Stay Invested Through Market Turmoil – UBS

Editorial Staff 7 July 2022


The wealth management firm argues that investors mustn't capitulate as markets are hit by concerns about inflation, rates and disruptions.

Clients should stay invested in markets even though conditions are volatile, UBS argues, echoing a theme from other banks about how it is a mistake to abandon the field.

“Looking ahead, the main driver of markets in the second half of this year will be investor perceptions of whether we are headed for stagflation, reflation, a soft landing, or a slump. We believe that it is important for investors to stay invested,” Iqbal Khan (pictured), co-president UBS Global Wealth Management, told a recent conference in Singapore. 

His colleague, August Hatecke, who is co-head UBS Wealth Management Asia-Pacific, said: “While the economic outlook for H2 might be challenging, we stress the importance of being invested, arguably more defensively at this stage in view of elevated inflation levels. Against the current macroeconomic environment, investors may wish to diversify with alternatives through hedge funds and endowment-style investing.”

Such views chime with recent comments from Citigroup. The US bank told this news service a few days ago that Investors should think about moving cash into high-quality bonds to protect against inflation and position for a likely rally in the tech stock sector that has been indiscriminately pulled down this year.

Elsewhere at the Singapore conference, UBS’s Khan said that as Asian countries reopen from Covid-19 restrictions, he predicts an increase in the number of family offices and entrepreneurs in the new economy sector.

The rise in digital adoption among clients is why the Swiss bank has launched UBS Circle One in APAC – an innovation to bring the best actionable investment ideas to clients, Khan said.

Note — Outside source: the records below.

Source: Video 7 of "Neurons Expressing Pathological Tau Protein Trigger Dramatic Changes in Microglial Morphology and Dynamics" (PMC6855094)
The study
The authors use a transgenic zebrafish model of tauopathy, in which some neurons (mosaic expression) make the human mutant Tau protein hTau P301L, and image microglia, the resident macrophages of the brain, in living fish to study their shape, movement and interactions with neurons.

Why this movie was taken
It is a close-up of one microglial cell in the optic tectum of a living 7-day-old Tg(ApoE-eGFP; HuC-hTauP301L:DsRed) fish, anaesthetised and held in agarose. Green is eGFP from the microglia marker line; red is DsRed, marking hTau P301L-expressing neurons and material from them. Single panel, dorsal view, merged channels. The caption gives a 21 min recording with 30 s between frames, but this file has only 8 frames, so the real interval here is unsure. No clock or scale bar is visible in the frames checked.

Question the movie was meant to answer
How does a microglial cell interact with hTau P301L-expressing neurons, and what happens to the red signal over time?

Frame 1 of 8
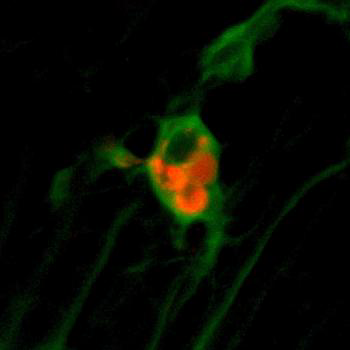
Microglia are the brain's resident macrophages. They probe nearby neurons with motile processes, engulf dying cells and debris into phagosomes, and degrade this cargo as the phagosomes fuse with acidic lysosomes. Here some tectal neurons make hTau P301L and carry DsRed, so DsRed inside an eGFP-labelled microglia reports material of neuronal origin. DsRed resists acid and proteases fairly well, so it can outlast other cargo, and its signal does not measure Tau itself. The movie asks how the cell gathers and handles this material.

This microglia has already eaten. Its swollen body holds several rounded DsRed-filled compartments enclosed by eGFP-positive cytoplasm, most likely phagosomes or phagolysosomes. They differ in brightness and texture, one having a bright rim around a dimmer centre, which may mean separate meals or different stages of digestion. The large oval space nearly free of both markers could be a vacuole with unlabelled contents or possibly the nucleus.

To one side, a branch joined to the body by a narrow neck also contains DsRed, perhaps cargo being drawn in, though one frame cannot show direction. Other processes curve around unlabelled spaces, possibly neighbouring cells. No intact DsRed neuron is evident here. The long, faint eGFP fibres are probably radial glia.

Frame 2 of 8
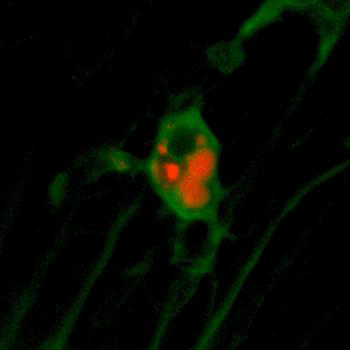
The microglia is rearranging its cargo while its body stays in place and its branches remodel, and much less DsRed is now in view. The bright DsRed area has fallen by over a third, and the cluster nearest the side branch has lost about half of its own. Digestion, or cargo moving out of the focal plane, could cause this. The two largest compartments press together with little eGFP between them, which could precede fusion, though they still read as two lobes. Beside them, one compartment shows a compact DsRed core in a dimmer halo, perhaps condensed cargo inside a larger phagosome. Motor transport along microtubules probably drives the shuffling. The earlier bright rim around a dim centre is gone, so it may have reflected the depth of the optical slice rather than a stage of digestion.

The side branch keeps small DsRed spots, but its neck has lost the signal, consistent with cargo entering the body or leaving focus. Below the body, processes now nearly encircle an unlabelled space, as if surrounding a neighbouring cell; engulfment is not established. The distant swollen branch has compacted into a bulb, losing its faint link to the body, and another arm has appeared near its far end.

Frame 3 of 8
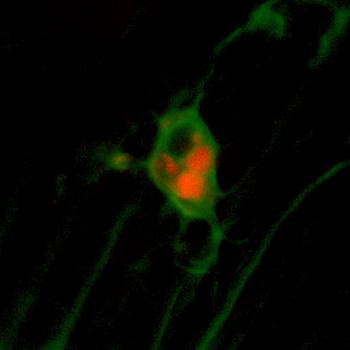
The microglia keeps handling its meals as separate compartments while reshaping its branches. The two large phagosomes still touch, but the lower one has moved toward the cell centre and is now clearly brighter than its neighbour. Open fusion would let soluble DsRed mix and even out, so their contents have probably stayed apart. The compact core in the haloed compartment is now a dimmer, elongated streak; the cargo may have rotated, broken up or left the focal plane, so this does not show digestion.

A thin eGFP process again joins the top of the body to the distant arm, where the bulb is no longer visible. A fainter link lay here when filming began, so the bulb may have stretched into this process, either end may have extended by actin-driven growth, or an existing link may have returned to focus. The DsRed-bearing side branch is more compact on its thin neck, but its cargo has not visibly entered the body.

The eGFP-poor oval persists. Because free eGFP usually enters nuclei, a vacuole now seems likelier than a nucleus.

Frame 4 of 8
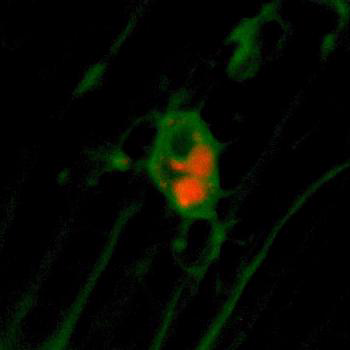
The microglia is still sorting its phagosomes, and the two largest have come apart instead of merging. The lower one has shifted away from the upper, and eGFP-positive cytoplasm now shows between them along part of their border. This weakens the idea that their contact was leading to fusion. The upper phagosome now meets the DsRed streak, which has swung sideways and brightened at its core. The dim halo around the streak has lost most of its DsRed, yet its place stays poor in eGFP, so the compartment probably persists while its contents have been degraded, moved or lost from focus. A narrow DsRed bridge to the upper phagosome could mean docking or exchange of contents, but overlap in depth would look the same.

The branches are turning over faster than the body. The thin link to the distant arm has gone, and that arm now ends in a broad, swollen tip. A fine process arching between the body and the side branch, faint in earlier frames, is now distinct along the border of an unlabelled space; it may have thickened or come into focus. The branch's DsRed is down to a small spot on its body-facing side, compatible with inward transport, though none is seen crossing the neck.

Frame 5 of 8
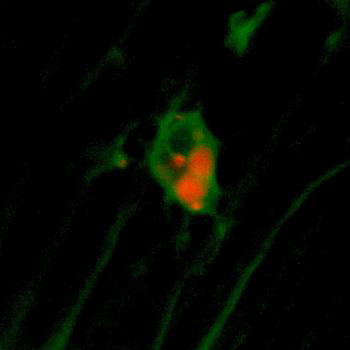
The microglia is still shuffling separate phagosomes, and their contacts prove reversible. The DsRed streak has left the upper phagosome and rounded into a compact spot with a dim halo, so the narrow bridge seen earlier was a brief contact or overlap in depth, not lasting fusion. The two largest phagosomes touch again but stay distinct in outline and brightness. Brief docking could still pass small amounts between them, which this movie cannot resolve.

The small bright knob on the lower phagosome has moved around its edge and now protrudes near the cell margin. The phagosome may have rotated with a dense lump of cargo inside, or a small vesicle may be docked to it or budding off; nothing has been expelled.

The arching process and the short side spikes have faded, and the ring below the body looks incomplete, through retraction or loss of focus. The incomplete ring gives no support to engulfment there. The side branch keeps its DsRed spot, so that cargo has not been delivered.

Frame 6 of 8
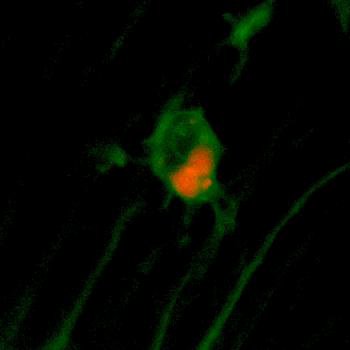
The microglia's two largest phagosomes are now in their closest contact yet. Their DsRed is nearly even across a broad junction, so fusion or content exchange is possible again, though the outline still has a notch between two lobes and earlier contacts came apart. The compact spot has vanished as the lower phagosome spread toward its place. An eGFP-poor pocket without DsRed remains where its compartment lay, so the cargo may have been absorbed or degraded. The smaller DsRed spots elsewhere in the body also faded, however, so a change in focal depth is just as likely. The knob has moved further around the lower phagosome and now sits partly apart, which favours a separate vesicle over a lump of cargo inside.

The body has been shortening over the last few frames and is now roughly a sixth shorter than at the start, its lower end drawing toward the oval space, through rounding up or through tilting out of focus. The side branch has lost its DsRed spot, and a faint eGFP strand spans the gap to the body, but no cargo is seen crossing it. Short processes have regrown from the body, the arm below has broadened and forked, and the distant arm has put out a thin tail toward the body. The oval space now shows faint eGFP, leaving vacuole versus nucleus open.

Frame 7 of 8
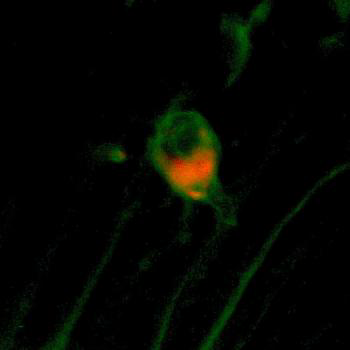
The microglia's two large phagosomes now look like one broad, DsRed-filled compartment cupped against the oval space. The notch between the lobes is largely gone and the DsRed is nearly continuous, which makes fusion or wide content exchange more likely than before, though overlap in depth could hide a remaining membrane. A dimmer DsRed patch with little eGFP has appeared beside the mass, about where the haloed compartment used to be. That compartment may therefore have persisted out of focus instead of being absorbed or emptied. The oval space has kept its rounded form and seems to indent the cargo, as a nucleus or a turgid vacuole would.

The knob has travelled to the cell's lower margin and flattened there, still separated from the main cargo by an eGFP-positive gap. This supports a distinct vesicle; no release is visible.

DsRed has reappeared at the body-facing tip of the side branch and in the small spot beside the oval, while the eGFP strand has gone. Separate sites fading and returning together point to a focus change, not delivery or digestion. The distant arm has thickened and curved, and the short spikes have withdrawn or left focus. The bright DsRed area is about half that of the first frame but no smaller than in the last one.

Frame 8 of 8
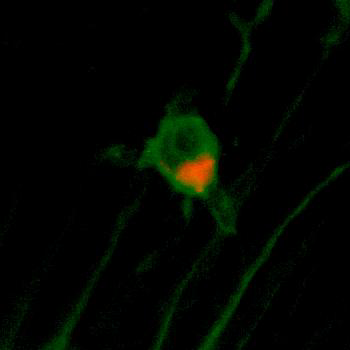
The microglia ends the movie with its visible cargo in one compact DsRed-filled mass. The two lobes can no longer be told apart, and the DsRed is bright and even across them, as fusion would produce. The bright DsRed area has dropped by about a third since the last frame, however, without the mass growing clearly brighter. Compaction of all the cargo should have concentrated it, so some DsRed has probably left the focal plane or been degraded, and one lobe may be partly hidden. The small spot beside the oval and the side branch's DsRed have vanished together again, which favours a focus change. The knob now joins the mass as a small nub, so that vesicle may have docked or begun to merge. The dim patch has gone and a thin DsRed streak lines the opposite cell edge.

The oval region now holds moderate eGFP around a darker round centre, which is still about as poor in eGFP as the oval was at first. A nucleus with a large nucleolus or a vacuole seen beside a nucleus would both fit, so my earlier lean toward a vacuole stays open.

The body has pushed a blunt protrusion toward the side branch, but no transfer is seen. The distant arm has thinned, forked and reached further toward the body, while the lower branch has broadened. Over the movie, the cell rearranged neuron-derived material and lost about two thirds of its visible DsRed, without new uptake and without proof of digestion.

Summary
Microglia engulf neuronal material into phagosomes, then sort, fuse and degrade these compartments, while motile processes sample the surrounding tissue. This cell already carries several DsRed-filled compartments at the start. If the 8 frames span the captioned 21 min evenly, they lie about 3 min apart, so these times are estimates. In frames 1–3 (about 0–6 min) the compartments shift and stay distinct, and the bright DsRed area nearly halves. In frames 4–5 (about 9–12 min) the two largest separate and touch again, a smaller one briefly meets the upper, and the haloed compartment loses most of its DsRed. In frames 6–8 (about 15–21 min) the large pair broadens its contact and becomes one compact mass, possibly by fusion, while the smaller DsRed spots fade, return and fade together. The body holds its position but shortens by about a quarter, yet its branches extend, fork and retract within a frame or two. Phagosome handling and process movement therefore continue together in this heavily loaded cell.

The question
The movie answers it partly. DsRed inside eGFP-bounded compartments (frames 1–8) indicates that this microglia took up material from hTau P301L-expressing neurons, but that happened before recording. No intact DsRed neuron is evident outside it, so contact and engulfment are not shown. The bright DsRed area falls to about 30% of its starting value, mostly in the first and last intervals, while eGFP in the body drops far less. The authors' caption reads the movie as three engulfed neurons, two of them completely digested. Three large DsRed bodies becoming one mass fits that reading, and equally fits fusion plus loss from focus. Bleaching alone is unlikely, because the remaining mass stays bright. Focus does matter: separate spots vanish in frame 6, return in frame 7 and vanish in frame 8. The related protein mRFP resists lysosomal proteases better than GFP [PMC9385206], so loss of DsRed need not track other cargo or Tau. The side branch's DsRed comes and goes without visible transfer.

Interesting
1. The large phagosomes touch, part and later appear to merge (frames 3–8). Contact alone may not be enough, and fusion may await maturation. Zebrafish microglial phagosomes are known to fuse with a single compartment, the gastrosome [PMC13250125]; this mass could be related. The final mass is smaller than the pair without being clearly brighter, so one lobe may instead have been lost from view. Confidence is low to moderate for fusion and low for identity. Fast volumetric imaging with a phagosome-membrane reporter, plus photoconverted cargo, would test both.

2. The haloed compartment loses DsRed while its place stays poor in eGFP (frames 2–6), as if its contents were degraded inside a lasting vacuole. Dim DsRed there in frame 7 argues for a focus change instead. Confidence is low. Summed 3D DsRed per compartment, with and without blocking acidification, would decide.

3. DsRed persists in a side branch almost cut off from the body (frames 1–5, 7). Zebrafish microglia can form phagosomes at branch tips and then carry them to the body [PMC9674339], so this may be cargo awaiting delivery, or it may be a neighbouring cell's process. Confidence is low. Membrane-labelling single microglia and tracking cargo in 3D, with and without microtubule disruption, would test this.

“We recommend that investors should look to build a robust portfolio that can grow regardless of where the global economy heads. They should prioritise a liquidity portfolio that meets three to five years of cash flow needs, consisting of a mix of cash, cash alternatives, and short-duration bonds,” Tan Min Lan, head chief investment officer, Asia-Pacific at UBS Global Wealth Management, added. “Adding to defensive and quality value stocks should be considered, while capital-protected strategies can be used to mitigate downside risks. Also, investors with holding power could use the sell-off to build longer-term positions in areas where structural fundamentals remain intact. Such themes include 5G, greentech, the ABCs (artificial intelligence, big data, cybersecurity) of tech, and China’s digital economy leaders.”